What exactly is a civic hacker and what does a civic hacker do? Civic hackers are designers, developers, data scientists, urbanists and community organizers who contribute their talents toward improving the way the community interacts with local government by advocating for open data and using it to create apps and shared resources.
Event organizer Danielle Ungermann acknowledges that the term “hacker” is often perceived as someone who is looking to do harm.
Code for Miami seeks to do the opposite. With projects such as the Miami Graph, which is a visual representation of Miami-Dade County’s 100-page budget, Code for Miami is constantly trying to bridge the gap between local governments and the people they serve.
“You’re seeing a need and filling it,” Ungermann said. “Hack is just to alter something. Civic is doing it for the greater good.”
To continue to make improvements, Ungermann felt it was important to ensure that the Code for Miami team had a wealth of knowledge. So she made her own hack: The Miami Civic Series. Her hope is that it will inspire civic engagement, even for those who have no computer skills.
“The civic series is an answer not only to Code for Miami but to the larger public in general for people who want to make a difference (by) informing citizens and making them stronger stakeholders in their community,” Ungermann said.
The Miami Civic Series will open with a talk by guest speaker Maggie Fernandez, a former member of Miami-Dade County government and president of a socially-conscious consulting group called Sustainable Miami.
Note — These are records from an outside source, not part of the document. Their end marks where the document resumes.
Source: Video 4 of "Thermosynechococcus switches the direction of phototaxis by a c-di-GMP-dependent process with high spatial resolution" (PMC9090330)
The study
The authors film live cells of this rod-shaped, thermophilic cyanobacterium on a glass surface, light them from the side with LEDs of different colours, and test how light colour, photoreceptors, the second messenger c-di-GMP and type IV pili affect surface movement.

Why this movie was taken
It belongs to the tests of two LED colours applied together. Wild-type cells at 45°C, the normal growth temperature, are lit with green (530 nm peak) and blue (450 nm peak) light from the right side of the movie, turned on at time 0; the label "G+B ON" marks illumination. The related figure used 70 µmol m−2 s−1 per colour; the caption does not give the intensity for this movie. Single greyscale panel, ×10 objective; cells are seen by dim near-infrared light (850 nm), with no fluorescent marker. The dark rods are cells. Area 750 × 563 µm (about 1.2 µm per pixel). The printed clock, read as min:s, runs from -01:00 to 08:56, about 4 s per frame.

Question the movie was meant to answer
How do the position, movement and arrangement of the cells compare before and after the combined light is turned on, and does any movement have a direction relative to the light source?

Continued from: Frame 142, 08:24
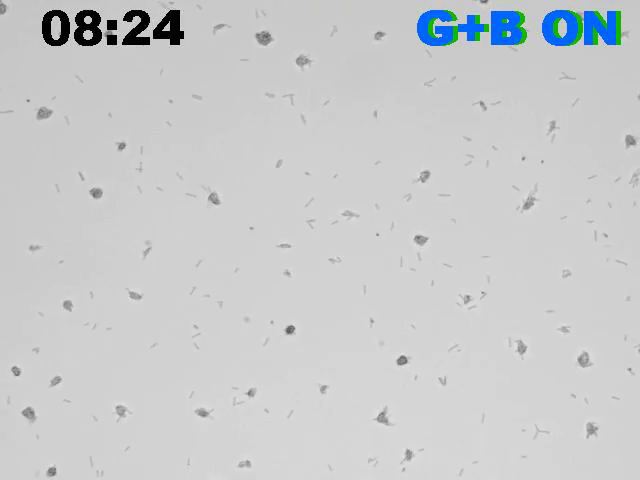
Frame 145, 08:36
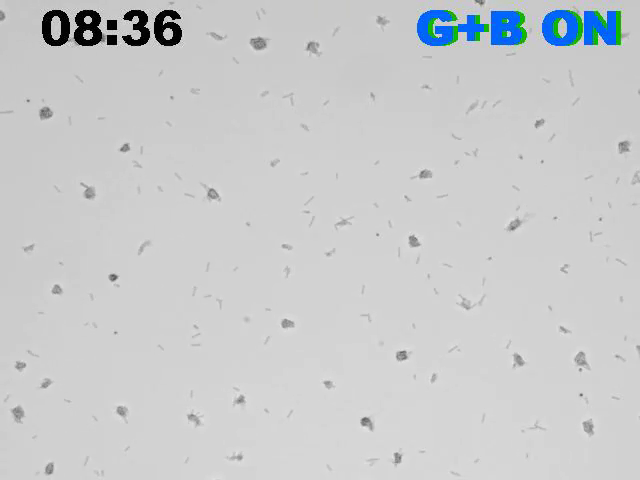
Most microclusters still edge away from the lamp, but the fastest moves are brief and often cut across the light axis. Left of centre, a pale clump advances about 13 µm in 8 s, then jumps roughly 20 µm in 4 s (5 µm/s), partly across the axis, and ends as a small dark body. A larger star low in the field waits 4 s, then covers about 15 µm as its rods draw in. Compaction may help align the members' pilus pulls.

One upper-edge cluster instead creeps about 17 µm toward the lamp over 8 s, then turns across the axis, so the bias remains statistical. Its long-stalled neighbour makes about 7 µm, so it was probably not firmly anchored.

Contacts remain flexible. The V-shaped pair barely moves for 8 s, then closes side by side as it shifts about 9 µm away from the light. Near the centre, a small group darkens into a spot and within 4 s lies flat as an L-shaped pair, again consistent with reversible tilting. Right of centre, a travelling group has settled among the three rods that had long stayed in place. It spreads flat there and briefly links to another rod, and the rod that used to rock is no longer separate, probably taken into the group; a held cell can apparently be recruited by passing neighbours.

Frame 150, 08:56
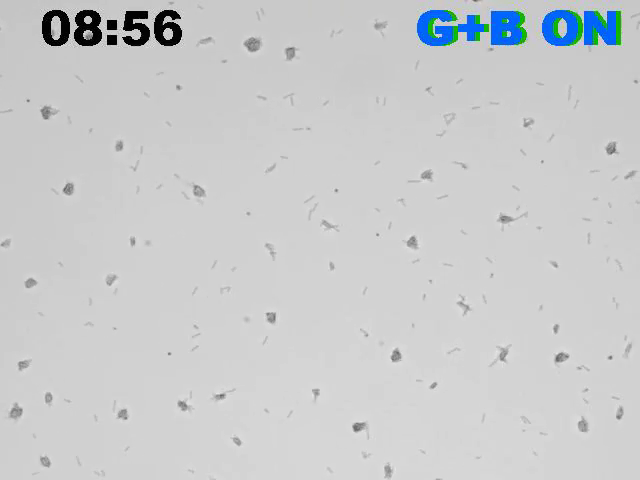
The cells end the movie as a reversible mix of travelling microclusters and scattered singles; after nearly 9 min of combined light, groups show negative phototaxis as a statistical bias. Left of centre, one cluster moves fairly steadily about 25 µm away from the lamp, drawing in a projecting rod. An upper-edge cluster instead makes little headway for 12 s, then covers about 23 µm in 8 s. Others, including a dark clump right of centre, make almost no net progress, so pilus pulls probably remain unevenly coordinated.

Left of centre, a small dark body opens into paler, flatter rods nearly on the spot, so grouping is still being remodelled. A single rod below it becomes a dark spot, lies flat, then darkens again near the same place, again supporting reversible tilting.

Microclusters are far more prominent than before illumination. Blue-driven c-di-GMP could favour this, but the movie measures neither c-di-GMP nor pili, and has no single-colour or mutant comparison.

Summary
*Thermosynechococcus vulcanus* is known to move by extending, attaching and retracting polar type IV pili. Here, scattered rods become mobile microclusters. In near-darkness (-01:00 to 0), about half of the isolated rods move within 4 s, without direction. Within 8 s of green and blue light, the dark spots that are probably pole-standing cells fall from about 25 to 5, and by 00:16 the share of cell area in groups has doubled to 43%, too soon for growth or new gene expression. Groups gain a bias away from the lamp at about 00:30-00:40; by 01:32 about nine in ten move that way, and groups also collide and fuse.

From 01:32 to 08:56, groups average 0.3-0.5 µm/s away from the lamp, in bouts with brief faster jumps. They pause, veer, briefly reverse, open and tighten again; larger groups are not slower. The dark low cluster covers roughly 180 µm from 04:04 to 08:56, about 0.6 µm/s. By the end compact clusters hold most of the visible cell area and small objects have fallen from about 400 to 120. Probably, pili pull members together and along while adhesion stays reversible.

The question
Arrangement changes clearly, from mostly scattered rods (-01:00) to many microclusters (04:04) and compact clusters (08:56). Position changes as groups move away from the lamp: no bias before light, about 75-95% of groups moving away in each interval from 01:16 on. Fixed spots and rods exclude stage drift. Cells still span the field, and visible cell area roughly halves with no build-up on one side, perhaps because clustered cells overlap or some leave.

Thus cells show negative phototaxis as a statistical bias, strong in groups and weaker in singles: about 60-65% of the steps of moving singles lead away, against about 50% before light. The study's other movies serve as controls. Green alone sends groups toward the lamp and blue alone gives clusters without direction, so this direction needs the combination. When green and blue are switched off, the drift fades within about a minute while clusters persist. The fast grouping at light onset also occurs in green alone, so blue-driven c-di-GMP is not its sole cause. Known c-di-GMP aggregation here is induced by blue light at 31°C and needs cellulose synthase [PMC5871770]; whether it holds these clusters at 45°C is unproven by this movie.

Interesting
1. Single rods alternate between dark spots and flat rods within 4-8 s (07:12-07:28, 08:56), and most spots vanish at light onset before partly returning by about 01:00. A companion close-up shows one rod repeatedly standing up and lying down, so confidence is high for singles and lower for groups, where overlap could contribute. The same drop occurs in green alone but not clearly in blue alone. Which receptor tips cells flat is unknown; test with green and blue onsets in photoreceptor and pilus mutants.

2. Clusters stop, start and reverse independently, and neither size nor compaction reliably predicts travel (05:20-08:36). The movements are clear; a tug-of-war between opposed pili is a guess. Test by tracking labelled cells and pili within clusters at higher speed, with traction-force measurements and retraction-motor mutants.

3. Some 30-40 objects hold position through any one-minute window, before and after the light. They are not all inert: in two trios of neighbouring rods, two stay fixed while the third pivots in place, and about 08:24-08:36 a travelling group settles on one trio and probably takes up its third rod. They could be inactive, strongly attached or dead, and the pivoting ones tethered at a point. Immobility is certain, cause unknown. Test with viability dye and pilus labelling, then change the light and see whether they restart.

The six-part series will lead up to National Day of Civic Hacking on Sept. 23. Last year, groups across the United States teamed up with Code for America to create mobile apps that improve the application process for food stamps, affordable housing, victim compensation and business licenses. Code for America is a national network alliance of community organizers, developers, and designers putting tech to work in service of local communities.
This year National Day of Civic Hacking will bring new challenges. But Ungermann thinks the Miami Civic Series will create a community ready to put its new knowledge to the test.
“It’s our hope that with this series and National Day of Civic Hacking that we can activate attendees to inspire those around them to come up with social good solutions to community problems,” Ungermann said. “Anyone can be a part of change. Anyone can make a difference.”